Anyone who drives these days gets sticker shock upon arriving into the gas station. In recent days in the DC area the average price I’ve seen is well over $3.50. Many analysts predict that when the summer driving season hits in full force we’re likely to see an average price of at least $4 a gallon. These prices are a dramatic increase from the 1999 price which, in today’s dollars, averaged around $1.25 - the lowest point of the past 30 or so years. The truth is that the price of gasoline has fluctuated greatly over the years and if measured in inflation adjusted dollars, we are now reaching the high point of the early 80s right after the start of the Iran-Iraq war.

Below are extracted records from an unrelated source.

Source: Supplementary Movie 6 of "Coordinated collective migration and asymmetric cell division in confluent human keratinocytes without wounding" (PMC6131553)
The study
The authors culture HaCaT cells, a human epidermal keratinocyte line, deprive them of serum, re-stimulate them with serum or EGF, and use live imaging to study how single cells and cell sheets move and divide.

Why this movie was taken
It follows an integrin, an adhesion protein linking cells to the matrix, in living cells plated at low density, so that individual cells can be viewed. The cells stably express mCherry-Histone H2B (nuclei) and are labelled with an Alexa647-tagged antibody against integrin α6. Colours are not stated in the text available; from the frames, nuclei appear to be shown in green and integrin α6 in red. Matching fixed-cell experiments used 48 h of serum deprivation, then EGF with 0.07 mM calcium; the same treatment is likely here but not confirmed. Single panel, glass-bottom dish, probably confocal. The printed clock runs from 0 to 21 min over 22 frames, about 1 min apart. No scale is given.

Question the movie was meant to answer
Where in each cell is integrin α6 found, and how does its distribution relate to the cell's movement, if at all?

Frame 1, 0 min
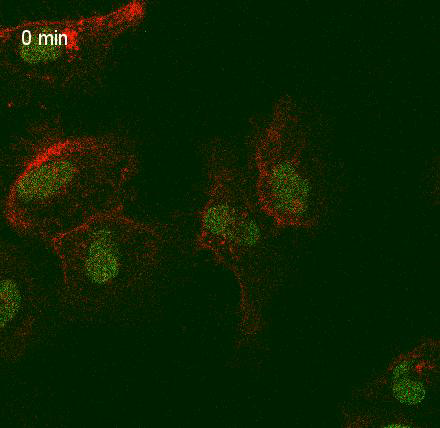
These are human epidermal keratinocytes at low density, so most have free edges and few neighbours to constrain them. Integrin α6 pairs with β4 or β1 to bind laminin, which keratinocytes secrete beneath themselves. In other keratinocyte work, α6β4 builds stable hemidesmosome-like anchors linked to keratin, and EGF signalling can loosen them, while actin-driven lamellipodia advance the front. If these cells were starved and then given EGF, as is likely, they should be primed to move. The experiment asks whether α6 marks a particular side of a moving cell.

The cells are already polarised in α6. In one, the antibody labels a dense crescent curving closely around one side of an off-centre nucleus, while the broad cell body on the other side carries only faint signal. A neighbour across the gap also concentrates α6 along one flank, and another cell, which contains two nuclear bodies, extends a thin, α6-positive process that could be a retraction tail. Bright clusters beside some nuclei may be internalised integrin or folded membrane. The H2B-labelled nuclei look like interphase nuclei, with no condensed mitotic chromosomes. The crescent's position suggests a cell rear, with the faint side a spreading lamella, but a single frame cannot give direction; displacement must decide.

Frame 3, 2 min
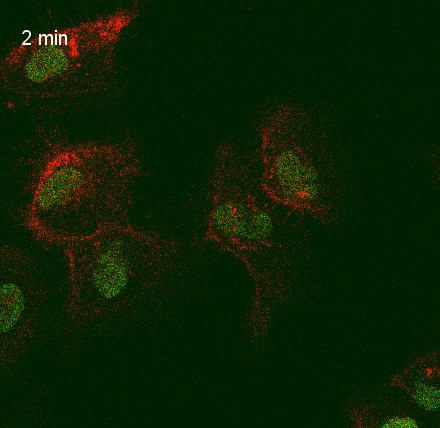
The cells are now moving, each away from its α6-rich side, so displacement supports the crescent as a cell rear. In the crescent-bearing cell, the α6-dense edge and nucleus travel together toward the faint lamella, the nucleus by roughly a quarter of its length in two minutes. The far margin advances much less, so this step looks dominated by rear retraction, probably driven by actomyosin. Neighbours head in different directions, yet the uppermost cell and the one beside the binucleate cell also leave their α6-rich flanks behind them; a stationary speck near the uppermost cell argues against stage drift.

Because α6 keeps pace with the retreating edge, it cannot all be fixed to one patch of matrix; sliding, or release and re-binding, could explain this.

The binucleate cell's process shifts sideways with the cell, so it is better read as an arm of a concave trailing edge than as a retraction tail.

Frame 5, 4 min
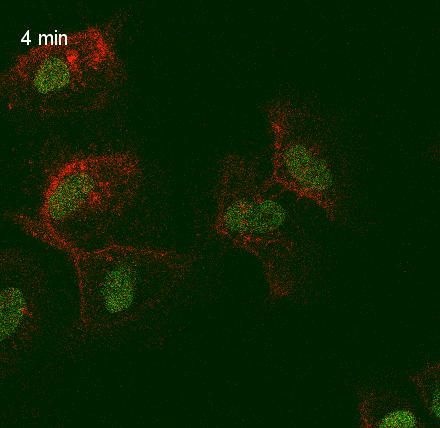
The cells keep advancing away from their α6-rich rears, and the rears are now visibly being pulled in. The binucleate cell's lower arm shortens steadily through both minutes as its nuclei move forward, so it does retract lengthwise; my earlier note undersold it as a tail. In the uppermost cell the bright α6 at the trailing corner draws in toward the body, leaving only a faint strand that is probably a retraction fibre. Most α6 therefore travels with the membrane, with little left on the matrix, as expected if adhesions slide or release and re-form under actomyosin pull.

The crescent stays against its nucleus as both move, but a new α6-positive process appears at the rear corner this cell shares with the cell below. It runs back over ground that the crescent itself covered at the start of the movie, yet its outer part lies where α6 was weak or absent at 3 min, so it is not simply membrane left behind. It may be a small rear protrusion, or a fibre coming into focus, and either touching cell could own it. Puncta ahead of this nucleus become clearer, perhaps internalised integrin, though antibody signal alone cannot distinguish that from surface folds.

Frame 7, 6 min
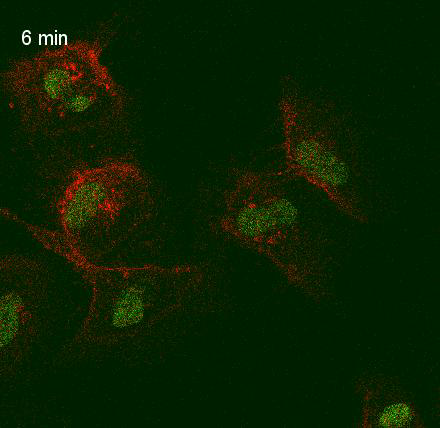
The cells keep migrating with α6 at the rear, and the trailing edges now look under tension. In the cell beside the one I called binucleate, the notched rear margin straightens into a smooth α6 line as its nucleus advances; the latter's concave rear flattens too. This suggests contractile pull along the edge, with α6 adhesions shifting or turning over.

The process at the crescent-bearing cell's rear corner is drawn out from both ends. Its broad base moves forward and converges on the margins of the cell below, making that lower cell the likelier owner. Its tip meanwhile reaches farther back, opposite to the direction in which both cells travel. Passive stretching of an anchored tail would leave the tip in place, so a rearward protrusion, or a thin strand coming into focus, remains possible.

In the uppermost cell, a second H2B-positive body appears and brightens while the first shrinks. Without condensed chromosomes this is not mitosis; probably a lobed nucleus is deforming or turning through the optical section. The "binucleate" cell's two bodies now look continuous, so it too may have one lobed nucleus.

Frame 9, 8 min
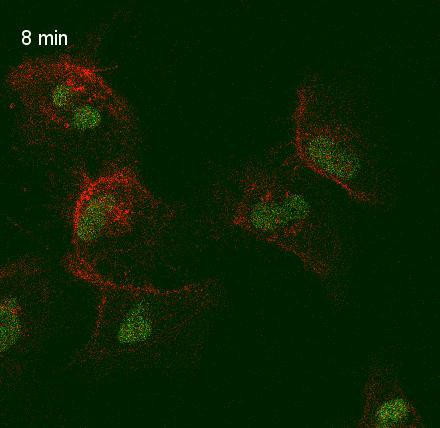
The lower cell releases most of the tail it had trailing past the crescent-bearing cell. The α6-positive process stays stretched through 7 min, its base continuous with two margins of the lower cell, but by 8 min it has collapsed into a blunt, α6-rich rear corner, with only faint traces along its former path. That is far faster than the steady advance of either nucleus, so its distal adhesions probably gave way under accumulated tension and the tail recoiled, carrying most of its α6 with it; a move out of the focal plane would not explain the thickened corner as well. The corner still touches the lower end of the crescent. The taut α6 line along the border between the two cells becomes curved at the same time, as expected if the release eased tension there.

The uppermost cell also withdraws its rear corner, leaving a thin α6-positive strand. Its leading H2B-positive body enlarges as the rear one shrinks, compatible with a lobed nucleus shifting forward, though rotation through the optical section remains possible.

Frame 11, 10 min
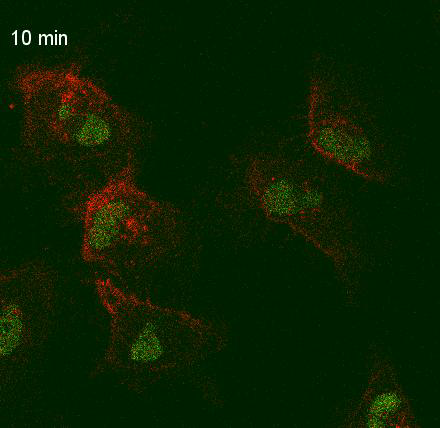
The crescent-bearing cell and the cell below it pull nearly apart, and the shared tail stays with the lower cell. At 9 min its α6-rich corner draws out again into a strand trailing back past the crescent cell; by 10 min the strand has shortened into a blunt apex on the lower cell, joined to the crescent cell only by faint α6 signal. The lower cell's nucleus moves away from this apex, so its α6 also marks a trailing region. Diverging traction from both cells probably thins their contact, although cell–cell junctions are not labelled.

The crescent stays against its advancing nucleus, so rear α6 enrichment outlasts most of the contact with the neighbour. Part of it also faces the uppermost cell, on the crescent cell's flank rather than its rear.

In the uppermost cell, the rear H2B body keeps shrinking as the front one enlarges, favouring forward transfer of a lobed nucleus. The "binucleate" cell instead shows its forward body shrinking, so nuclear rotation through the optical section remains possible.

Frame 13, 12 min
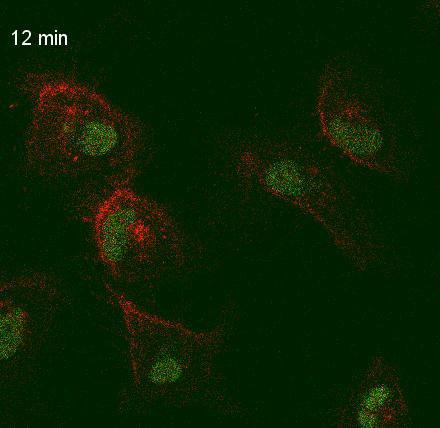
The cells keep pulling in their α6-rich rears, and those rears become more compact. In the uppermost cell, a broad rear band sharpens into a bright rim by 12 min, leaving faint α6 outside it, probably on retraction fibres or a thin trailing membrane. The crescent-bearing cell withdraws its upper rear corner, so its crescent wraps the advancing nucleus more smoothly. Contraction probably gathers α6 and membrane together at these edges, though folding could add to the brightness.

The lower cell's apex is drawn forward behind its nucleus, between two straight α6-rich margins that suggest tension. A thin α6-positive strand still reaches from this apex toward the crescent. Its nucleus, tapered toward the apex at 10 min, becomes a smooth oval by 12 min, perhaps as pull on it eases or as it rotates.

Ahead of the crescent cell's nucleus, α6 puncta gather into a tighter cluster, consistent with internalised integrin collecting there. The "binucleate" cell is an exception to the rear pattern. It now travels nearly at right angles to its first heading, with its α6 weak and lying to the side, while its lower arm lengthens. Its smaller H2B body nearly vanishes without a matching transfer of signal, so movement out of the section remains likely.

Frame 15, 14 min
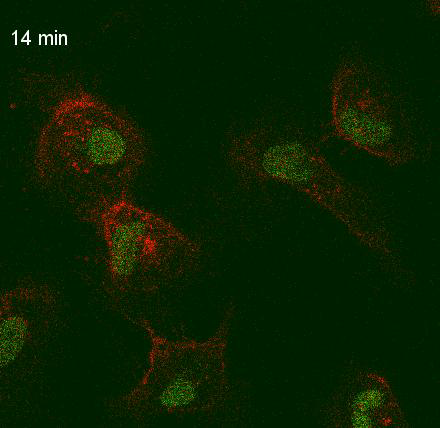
The lower cell is reorganising its rear from one pointed apex into a broad trailing edge held at two corners. Its α6-rich apex retreats faster than the nucleus advances, drawing in toward the cell body. By 14 min a faint strand still runs back toward the crescent cell, a second trails from the opposite corner, and the margins between them bow inward. This suggests contraction pulling the edge in where adhesion is weak while the corners hold.

The crescent-bearing cell's rear becomes angular, peaking where it meets the uppermost cell, and α6 now extends along its upper flank. A remaining attachment there may be resisting its advance. The lower-right cell withdraws its pointed end as α6 sharpens there, adding another α6-marked retracting margin.

In the uppermost cell, the small rear H2B body has disappeared. The "binucleate" cell instead shows one broader nucleus reaching toward its former second body, favouring a single lobed nucleus that reshaped or turned through the section. This cell is stretching out: its nucleus keeps moving away from the long lower arm, whose tip advances to the side, and α6 marks no clear rear.

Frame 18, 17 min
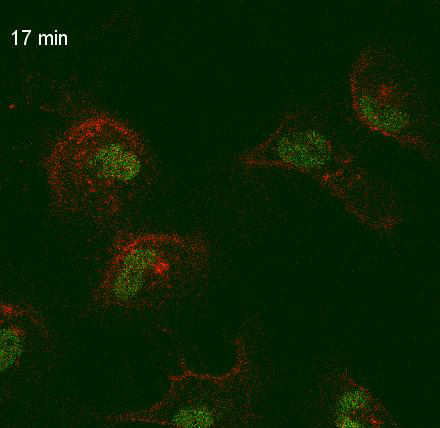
The crescent-bearing cell breaks its last visible tether to the uppermost cell and rounds off its rear. An α6-positive strand links the two at 15 and 16 min, supporting my idea of a restraining attachment; by 17 min it is gone and the pointed apex has become a smooth arc. As the nucleus turns from a sideways path to one leading away from that neighbour, α6 dims along the old rear flank but remains as a rim on the newly trailing side. That side, facing the uppermost cell, was already α6-rich before the turn, so the cell seems to have turned away from it rather than α6 following the new direction.

The "binucleate" cell, now elongated, repolarises. Its nucleus swings from its crosswise path toward the side of its long process, while the broad, faint margin opposite sharpens into an α6-marked corner that now trails. The long process persists to 16 min, when its tip lies over 150% of its 4 min distance from the nucleus, then shortens by about a fifth in one minute and ends in a blunt, broader margin. Elastic recoil after distal adhesions failed could explain this; so could the process widening into a new front.

In the lower cell, the rear edge bows deeply between lagging corners. Its strand toward the crescent cell thins and fragments, leaving a small α6-positive remnant, probably on a retraction fibre.

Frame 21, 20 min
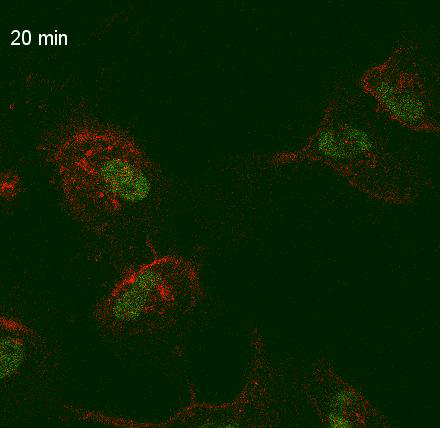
The crescent-bearing cell consolidates its new polarity. It retreats from the uppermost cell, and the diffuse α6 on its trailing flank condenses into a taut, bright rim hugging the nucleus. A small projection on that rim becomes a thin α6-positive strand by 20 min; its tip barely moves while the rim pulls away, so it is probably a retraction fibre. The rim therefore faces the current rear, but the bright α6 cluster, once ahead of the nucleus, has kept its side and now lies beside it.

The elongated "binucleate" cell advances fastest, at about one and a half times the crescent cell's rate. Its rear corner narrows into an α6-rich tail while the opposite arm draws in, so α6 again marks its rear. Its nucleus shows two lobes from 18 min, so it probably deforms or turns through the section. In the uppermost cell, α6 puncta become clearer between rear rim and nucleus, consistent with internalisation but not proof of it.

The lower cell's rear edge retreats between lagging arms. Its α6 remnant drifts after it, so it may still be tethered rather than left on the matrix. A compact, strongly α6-positive body with no H2B signal also enters the field behind the uppermost cell; it may be an anucleate fragment, or the end of a cell whose nucleus lies outside.

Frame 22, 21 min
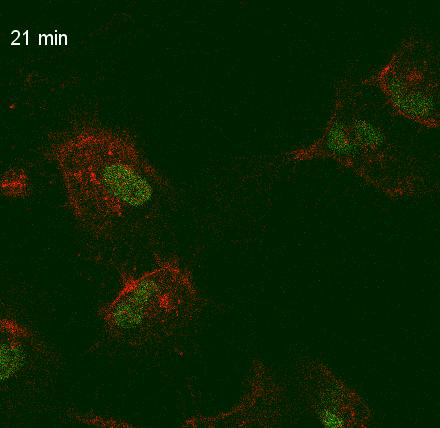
The cells end the movie still pulling in their α6-rich rears, and several rear attachments give way in this minute. The lower cell's lagging arm shortens abruptly, while the edge between its arms retreats further; its α6 remnant barely moves, so my 20 min idea that it is still tethered is weakened. The elongated "binucleate" cell's tail withdraws about twice as far as its nucleus advances, leaving only a faint α6 trace. This again suggests recoil as adhesions fail.

In the crescent-bearing cell, the retraction fibre shortens to a stub and the curved rim becomes straighter between two α6-rich corners, probably adhesions resisting contraction. The uppermost cell's flank also straightens as its α6 puncta become less distinct.

Across the movie, α6 concentrates at the rear of most cells and largely travels with it. The crescent-bearing cell turned away from a side that already carried α6, and the "binucleate" cell migrated crosswise for several minutes with no clear α6 rear before forming an α6-rich tail. That shows an association with migration direction, not a fixed rule; whether α6 steers the cell would need perturbation.

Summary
These sparsely plated keratinocytes mostly move by advancing a broad, α6-poor front and pulling in an α6-rich rear. α6 is already polarised at 0 min, so the movie does not show how the asymmetry arises. By 2 min the cells are leaving their α6-rich sides behind them, in different directions and past a stationary speck, which rules out stage drift. The crescent-bearing cell's nucleus travels over two nuclear lengths by 21 min. Most α6 keeps pace with the rear, so its attachments probably slide, or release and re-form.

Rear retraction is uneven. The lower cell's tail extends backward at 4–7 min, collapses by 8 min, re-forms as a strand, and its edge then bows between lagging corners by 17 min. The "binucleate" cell, later called elongated, turns crosswise at about 9–15 min while its arm lengthens, then shortens that arm at 16–17 min and forms an α6-rich tail. The crescent-bearing cell loses its tether to the uppermost cell by 17 min, turns, and sharpens α6 on its new rear by 18–21 min. Actomyosin and EGF probably drive this, but neither was visualised. In other keratinocyte work EGF dissolves hemidesmosomes through MAPK signalling, and a phosphorylated form of β4 is enriched at the trailing edge (PMC4651554).

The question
Integrin α6 concentrates along the trailing edge, often as a crescent against the nucleus, and on retracting tails. It is faint at the front, with some puncta near nuclei. The movie answers the location part well for most cells: 0 and 2 min establish α6 side and direction, 6 and 10 min show it persisting. Two cells are less tidy. The uppermost has α6 more diffuse behind its nucleus by 21 min, and the "binucleate" cell has no clear α6 rear at 12–16 min although it keeps moving.

The relation to movement is answered only partly. α6 usually marks the rear, but the movie cannot say whether it steers. Folded or thicker rear membrane could also raise the signal, and there is no membrane marker to exclude it.

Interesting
First, the crescent-bearing cell keeps an α6 cluster on one side of its nucleus from 4 to 21 min. It lies ahead at first but beside the nucleus after the turn, so it does not track the front. It may be internalised integrin; in breast cancer cells EGF drives β4 through early endosomes and back to the surface (PMC6315883). Its identity is uncertain here, and bivalent antibody could itself induce uptake. Test with tagged α6 or Fab fragments, Rab11 co-imaging and a surface acid wash.

Second, the side that becomes this cell's rear at 14–20 min was already α6-rich from 8 min, where it faced the uppermost cell. The heading swings by about 50° while the α6 rim turns much less, so α6 did not simply follow the turn. I am fairly sure of that in one cell, but release of the tether could equally have set the direction. The "binucleate" cell gives the opposite order: its α6 tail sharpens as it turns. Faster imaging of many turns, with optogenetic Rac activation to impose them and α6 or β4 depletion, would separate lead from follow.

Third, the "binucleate" cell shows two H2B bodies at 0, 10 and 21 min but one broad nucleus at 6 and 16 min. A lobed nucleus, perhaps deformed by contraction, seems likelier than two nuclei, but rotation through the section could contribute. Z-stacks with a lamin marker, with and without myosin inhibition, would tell.

So, what is the government to do? Well, considering that we’re in full flung political campaign mode these days, our presidential candidates certainly have something to say about this infringement on the American way of life! John McCain jumped out front and center and proclaimed his support of a gas tax holiday to provide relief to American car drivers during the summer driving season. Hillary Clinton jumped on board and expressed her support. Obama called this for what it is – a scheme. Clinton then criticized Obama for being for a gas tax holiday when he was a state senator and being against it as a presidential candidate. Even the White House has been skeptical of such quick fixes. The NY Times reported that President Bush’s spokeswoman essentially sided with Mr. Obama in saying that tax holidays and new levies on oil companies would not address the long-term problems of dependence on foreign oil. This is certainly an interesing bipartisan debate: Clinton and McCain v Obama and Bush.
The truth of the matter is that a gas tax holiday will offer little relief to consumers and actually serves to perpetuate the very problem we’re seeking to solve. Clinton and McCain both got this one wrong. A gas tax holiday would lower the cost of gasoline, thereby encouraging consumer to buy more of it. A recent analysis by the Washington Post predicted that consumers would actually see little benefit from a gas tax holiday and oil companies would be the real winners. Right now the true cost of gasoline that takes into account national security and environmental costs is much higher than the price actually reflected at the pump. The 18.4 cent/gallon gasoline tax is an effort towards correcting for this externality, but it is really just a drop in the bucket. Most experts admit that this idea really is a loser, but it doesn’t stop politicians from trying to win easy political points.
I actually heard an interesting idea by Paul Roberts, the author of the “The End of Oil” in his criticism of McCain’s gas tax holiday idea. Roberts suggested that although there’s very little we can do in the short run to lower the cost of gasoline, one intervention that could actually bring some benefit would be addressing the problem of tire underinflation. Yes, I know it sounds ridiculous to say that just pumping up our tires could be a more appropriate remedy to the high cost of fuel, but if you look at the numbers, it actually makes sense.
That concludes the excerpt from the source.